[Exercise objective]: Please transcribe every entry below exactly, without including the pictures.

[Source material]:
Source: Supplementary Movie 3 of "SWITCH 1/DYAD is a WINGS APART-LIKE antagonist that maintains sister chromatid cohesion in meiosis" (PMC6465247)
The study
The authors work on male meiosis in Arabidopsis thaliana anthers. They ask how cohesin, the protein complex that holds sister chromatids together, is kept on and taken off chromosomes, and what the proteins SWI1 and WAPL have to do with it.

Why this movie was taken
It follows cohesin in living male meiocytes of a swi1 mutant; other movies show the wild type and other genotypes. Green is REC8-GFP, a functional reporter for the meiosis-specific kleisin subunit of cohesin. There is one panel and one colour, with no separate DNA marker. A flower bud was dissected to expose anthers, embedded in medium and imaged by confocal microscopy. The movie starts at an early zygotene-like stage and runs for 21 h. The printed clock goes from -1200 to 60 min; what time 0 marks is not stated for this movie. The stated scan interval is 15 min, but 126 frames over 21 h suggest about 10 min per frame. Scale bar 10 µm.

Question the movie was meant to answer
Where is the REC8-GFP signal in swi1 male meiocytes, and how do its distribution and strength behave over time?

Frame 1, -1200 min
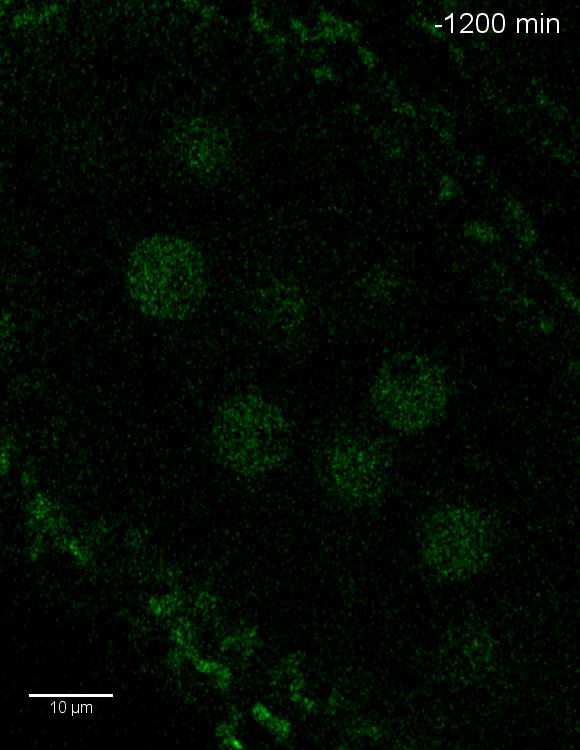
The male meiocytes fill the anther locule, enclosed by tapetum and outer wall layers, and at this early zygotene-like stage their cohesin is inside the nuclei. Cohesin is a ring complex that holds sister chromatids together and helps build the chromosome axis on which homologues pair and recombine. REC8 is its meiotic kleisin, the subunit that closes the ring. In wild-type meiosis, REC8 lies along the axes as threads. WAPL opens and releases much of the cohesin during prophase I, and separase cleaves the remainder in two steps at the anaphases. The experiment asks whether cohesin stays on chromosomes without SWI1, which may shield it from WAPL.

Here REC8-GFP fills roughly spherical nuclei, the largest about 9 µm across, and is near background in the surrounding cytoplasm, so the protein is made and imported without SWI1. The signal is weak and grainy, without convincing continuous threads. This could mean that much REC8 is unbound or sparsely loaded, but noise at this low signal could also hide fine axes, and there is no DNA marker to check against. The fainter nuclei are probably cut off-centre by the optical section. The irregular bright patches in the anther wall are probably plastid autofluorescence, since REC8 is meiosis-specific.

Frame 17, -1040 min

[Reply to the exercise]:
Source: Supplementary Movie 3 of "SWITCH 1/DYAD is a WINGS APART-LIKE antagonist that maintains sister chromatid cohesion in meiosis" (PMC6465247)
The study
The authors work on male meiosis in Arabidopsis thaliana anthers. They ask how cohesin, the protein complex that holds sister chromatids together, is kept on and taken off chromosomes, and what the proteins SWI1 and WAPL have to do with it.

Why this movie was taken
It follows cohesin in living male meiocytes of a swi1 mutant; other movies show the wild type and other genotypes. Green is REC8-GFP, a functional reporter for the meiosis-specific kleisin subunit of cohesin. There is one panel and one colour, with no separate DNA marker. A flower bud was dissected to expose anthers, embedded in medium and imaged by confocal microscopy. The movie starts at an early zygotene-like stage and runs for 21 h. The printed clock goes from -1200 to 60 min; what time 0 marks is not stated for this movie. The stated scan interval is 15 min, but 126 frames over 21 h suggest about 10 min per frame. Scale bar 10 µm.

Question the movie was meant to answer
Where is the REC8-GFP signal in swi1 male meiocytes, and how do its distribution and strength behave over time?

Frame 1, -1200 min
The male meiocytes fill the anther locule, enclosed by tapetum and outer wall layers, and at this early zygotene-like stage their cohesin is inside the nuclei. Cohesin is a ring complex that holds sister chromatids together and helps build the chromosome axis on which homologues pair and recombine. REC8 is its meiotic kleisin, the subunit that closes the ring. In wild-type meiosis, REC8 lies along the axes as threads. WAPL opens and releases much of the cohesin during prophase I, and separase cleaves the remainder in two steps at the anaphases. The experiment asks whether cohesin stays on chromosomes without SWI1, which may shield it from WAPL.

Here REC8-GFP fills roughly spherical nuclei, the largest about 9 µm across, and is near background in the surrounding cytoplasm, so the protein is made and imported without SWI1. The signal is weak and grainy, without convincing continuous threads. This could mean that much REC8 is unbound or sparsely loaded, but noise at this low signal could also hide fine axes, and there is no DNA marker to check against. The fainter nuclei are probably cut off-centre by the optical section. The irregular bright patches in the anther wall are probably plastid autofluorescence, since REC8 is meiosis-specific.

Frame 17, -1040 min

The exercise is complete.